The answer must consist of every line from the data that holds the string "neurons".

* _Input material_:

* * *

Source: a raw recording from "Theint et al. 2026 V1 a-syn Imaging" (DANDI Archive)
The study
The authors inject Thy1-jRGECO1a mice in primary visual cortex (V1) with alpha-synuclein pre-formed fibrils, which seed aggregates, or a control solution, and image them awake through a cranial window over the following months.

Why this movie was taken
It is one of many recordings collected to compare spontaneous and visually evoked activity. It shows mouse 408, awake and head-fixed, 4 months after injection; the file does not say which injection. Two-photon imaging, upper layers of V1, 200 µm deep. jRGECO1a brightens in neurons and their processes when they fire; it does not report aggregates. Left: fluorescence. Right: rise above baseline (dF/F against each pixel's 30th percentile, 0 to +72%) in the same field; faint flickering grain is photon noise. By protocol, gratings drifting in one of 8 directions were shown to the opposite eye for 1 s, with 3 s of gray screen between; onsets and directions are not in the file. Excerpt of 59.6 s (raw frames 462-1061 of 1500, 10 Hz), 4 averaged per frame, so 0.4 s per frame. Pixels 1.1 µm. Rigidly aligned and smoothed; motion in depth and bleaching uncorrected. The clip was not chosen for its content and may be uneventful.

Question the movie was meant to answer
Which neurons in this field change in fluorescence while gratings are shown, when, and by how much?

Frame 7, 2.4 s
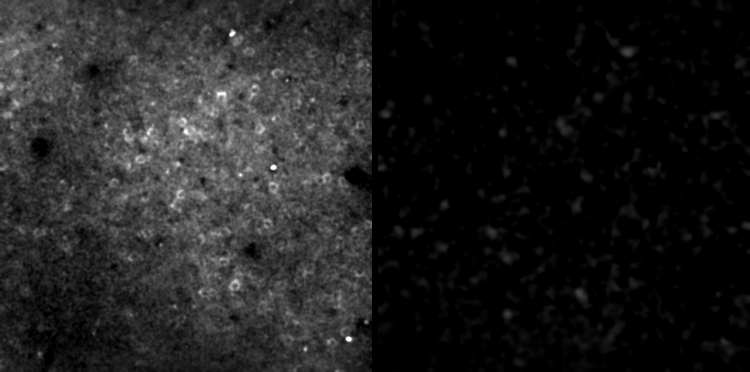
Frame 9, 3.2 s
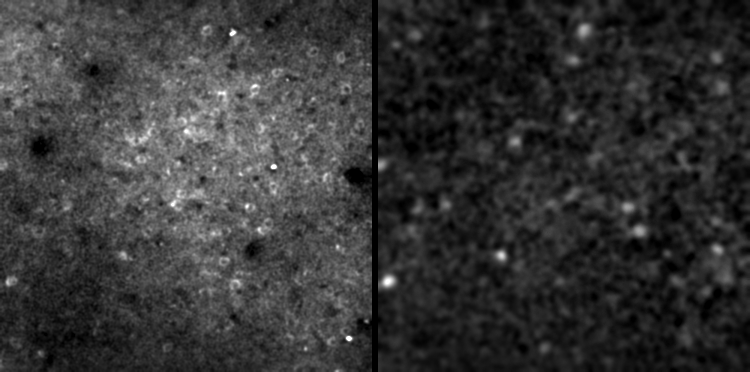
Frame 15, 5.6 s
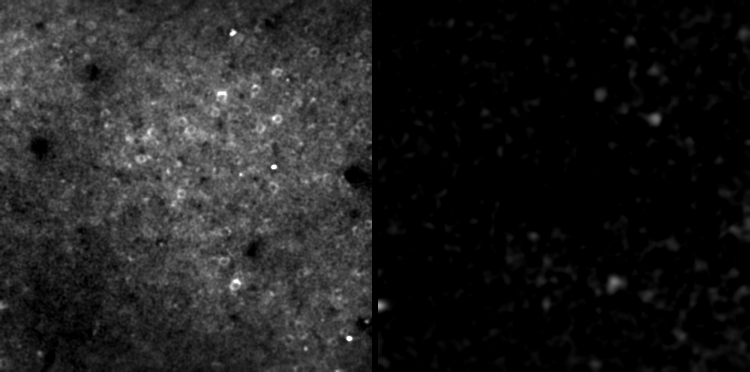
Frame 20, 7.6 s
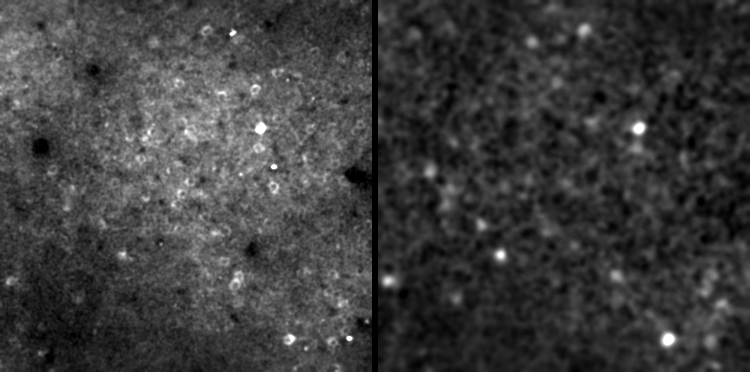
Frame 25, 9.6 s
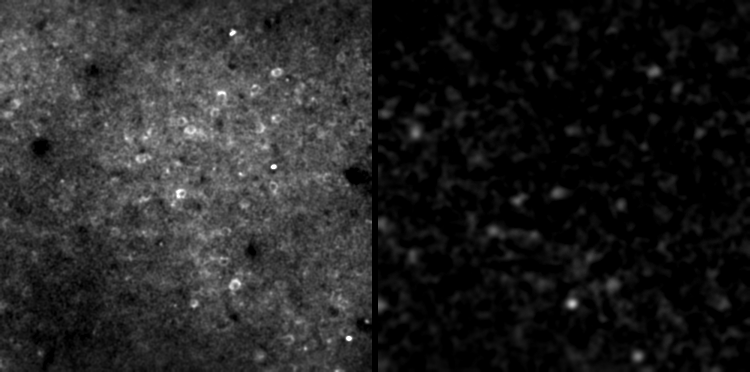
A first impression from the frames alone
The late cells replay one response sequence after exactly 32 s, as if eight gratings came in a fixed repeating order. Clear responses in the notes can be assigned to 4 s cycles starting at 0.8 s (cycle 0). The ring below the centre answers cycles 0, 1, 5, 8, 9 and 13, the lower-right ring 3, 6, 11 and 14, and the small cell 2, 7 and 10. Cycles 0-6 read ring, ring, small, lower-right, none, ring, lower-right, and cycles 8-14 read exactly the same. The two 'none' cycles, 4 and 12, hold two of the lower-left cell's strongest peaks (17.2 and 49.2 s), also 32.0 s apart. The sheets agree where sampled: the same lower-right pair is raised at 13.6 and 45.6 s and again at 25.2 and 57.6 s, and the ring below the centre at 4.8 and near 37.2 s. Eight gratings of 4 s last 32 s, so the inference is that the eight directions were shown in a fixed order. Relative tuning could then be recovered without the stimulus log, which the summary said was impossible. The pattern was found after the fact, covers under two repeats and relies on thresholded responses; some weak rises in other cycles were not counted.

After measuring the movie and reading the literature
Visual responses repeat every eight gratings
In four of five recordings made while mice viewed moving stripes, cells in visual cortex repeated their pattern of responses after 32 seconds, as expected if eight stripe patterns were shown again in the same order, but no stimulus log was available to confirm it.

A V1 neuron tuned to direction answers when its preferred grating returns. If eight gratings come round in an unchanging order, one every 4 s, each tuned cell should repeat its responses after 32 s. The first reader inferred this from three cells. The decisive tests, the stimulus log and the full 150 s, were not available.

In the main movie the pattern is there. Three of the four named cells correlate with themselves 32.0 s later at 0.86, 0.79 and 0.74, above any other cycle lag. Some weak responses have no partner, the fourth cell answers almost every cycle, and another bright ring does not repeat. Across the field, 15 of 150 detected cells exceed r 0.5 at 32 s against 4.2 expected from shuffled cycles. Against this, 16 do so at 44 s, where 7.8 are expected. Similarity at eight cycles exceeds seven and nine (p 0.0007) and survives dropping the named cells, but correction over all lags leaves p 0.06-0.11 in this movie alone.

It recurs in 3 of 4 other grating movies (p 0.0002-0.0005), making 4 of 5, from two mice. Mouse 627 does not show it convincingly (p 0.08). The one spontaneous movie has no 32 s peak in its autocorrelation, although lag 8 was nominally its best lag in some windows and in-order matching gave p 0.03; the test detects planted repeats only from about two noise units, so weak repeats could be missed.

Processing is unlikely to have made it. Four-frame averaging blurs within 0.4 s, rigid alignment and trimming act on single frames, and the analysis used the fluorescence panel with local surround subtracted, not the percentile-based dF/F panel; no frames are duplicated. Excerpting matters differently: each clip holds under two blocks, and slow drift favours some lags, so the decline with lag was removed. The movies start at different raw frames, so a fixed cut cannot create the repeat.

A list of eight repeated within a recording is the best explanation (about 92%) for the four positive recordings. The cause is inferred. Fresh shuffles fit poorly. A single list across recordings is only hinted at (p 0.03, post hoc), and one shuffle reused per recording fits as well. Tuning would carry no direction labels.

The source paper could not be opened, and the record does not mention order, so the Methods may already say this. The nearest opened work, PMC10849505, shows mice a fixed repeated sequence by design. What remains is a practical inference about these files, not new biology; possible order effects are untested.

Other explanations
(1) Chance or post-hoc assignment from three cells: the peak survives dropping those cells and recurs in 3 of 4 other grating movies. <1%.
(2) Order freshly shuffled in each block: tested. In-order matching beats reshuffled second blocks at p 0.0002 in three movies and 0.0026 in rec_16235992; in simulations, fresh shuffles reached p<0.01 in 8% of 40 runs at the largest amplitude and 0% at the others, and never p<0.001. About 4%; remains open for rec_16236109.
(3) Internal replay or a slow 32 s rhythm not driven by the list: not seen in the spontaneous movie, but that is one movie of another mouse, and the same statistic detects a planted repeat in 30 of 150 cells only from about 2 noise sd (92% of runs; 0% at 1 sd). About 3%.
(4) Processing or motion artefact: no duplicated frames; see full report. <1%.
(5) One shuffled list drawn per recording and then reused, rather than one list for the study: not excluded.

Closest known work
Nearest opened: PMC10849505 (passages): mouse V1 L2/3 two-photon imaging with a fixed ABCD sequence repeated over days. Same: an ordered visual list repeated with gray periods, and cells following it. Differs: order designed and known; expectation studied.
PMC9981605 (opened, passages): V1 gratings in random or predictably rotating order at 4 Hz without gaps; the order is known.
PMC8643497 (opened with find terms, no match): cortical circuit dysfunction after alpha-synuclein seeding.
PMC6181368 (abstract only): Thy1-jRGECO1a mouse lines. PMC6448874 (abstract only): drifting-grating tuning in mouse V1.
Left as new: only the inference, from cell activity, that the list repeats in these files. No paper doing this was found in a small search.

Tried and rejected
First spike-in reported 50 of 50 detections, but lag 8 was already nominally top in the unspiked movie, so it was invalid; replaced by a matched fixed-order against fresh-shuffle spike-in. A first cycle-mean analysis cut at the activity trough gave weaker results (rec_16235992 p 0.18, rec_16236109 p 0.44); replaced by the time-resolved version over ten window phases. Opposite-direction pairing was inconsistent between movies. Onset phases modulo 40 raw frames differ (about 22, 5, 2, 17), so list position cannot be read from raw frame numbers. The full 150 s could not be folded.

* * *

* _Written answer_:
It is one of many recordings collected to compare spontaneous and visually evoked activity. It shows mouse 408, awake and head-fixed, 4 months after injection; the file does not say which injection. Two-photon imaging, upper layers of V1, 200 µm deep. jRGECO1a brightens in neurons and their processes when they fire; it does not report aggregates. Left: fluorescence. Right: rise above baseline (dF/F against each pixel's 30th percentile, 0 to +72%) in the same field; faint flickering grain is photon noise. By protocol, gratings drifting in one of 8 directions were shown to the opposite eye for 1 s, with 3 s of gray screen between; onsets and directions are not in the file. Excerpt of 59.6 s (raw frames 462-1061 of 1500, 10 Hz), 4 averaged per frame, so 0.4 s per frame. Pixels 1.1 µm. Rigidly aligned and smoothed; motion in depth and bleaching uncorrected. The clip was not chosen for its content and may be uneventful.
Which neurons in this field change in fluorescence while gratings are shown, when, and by how much?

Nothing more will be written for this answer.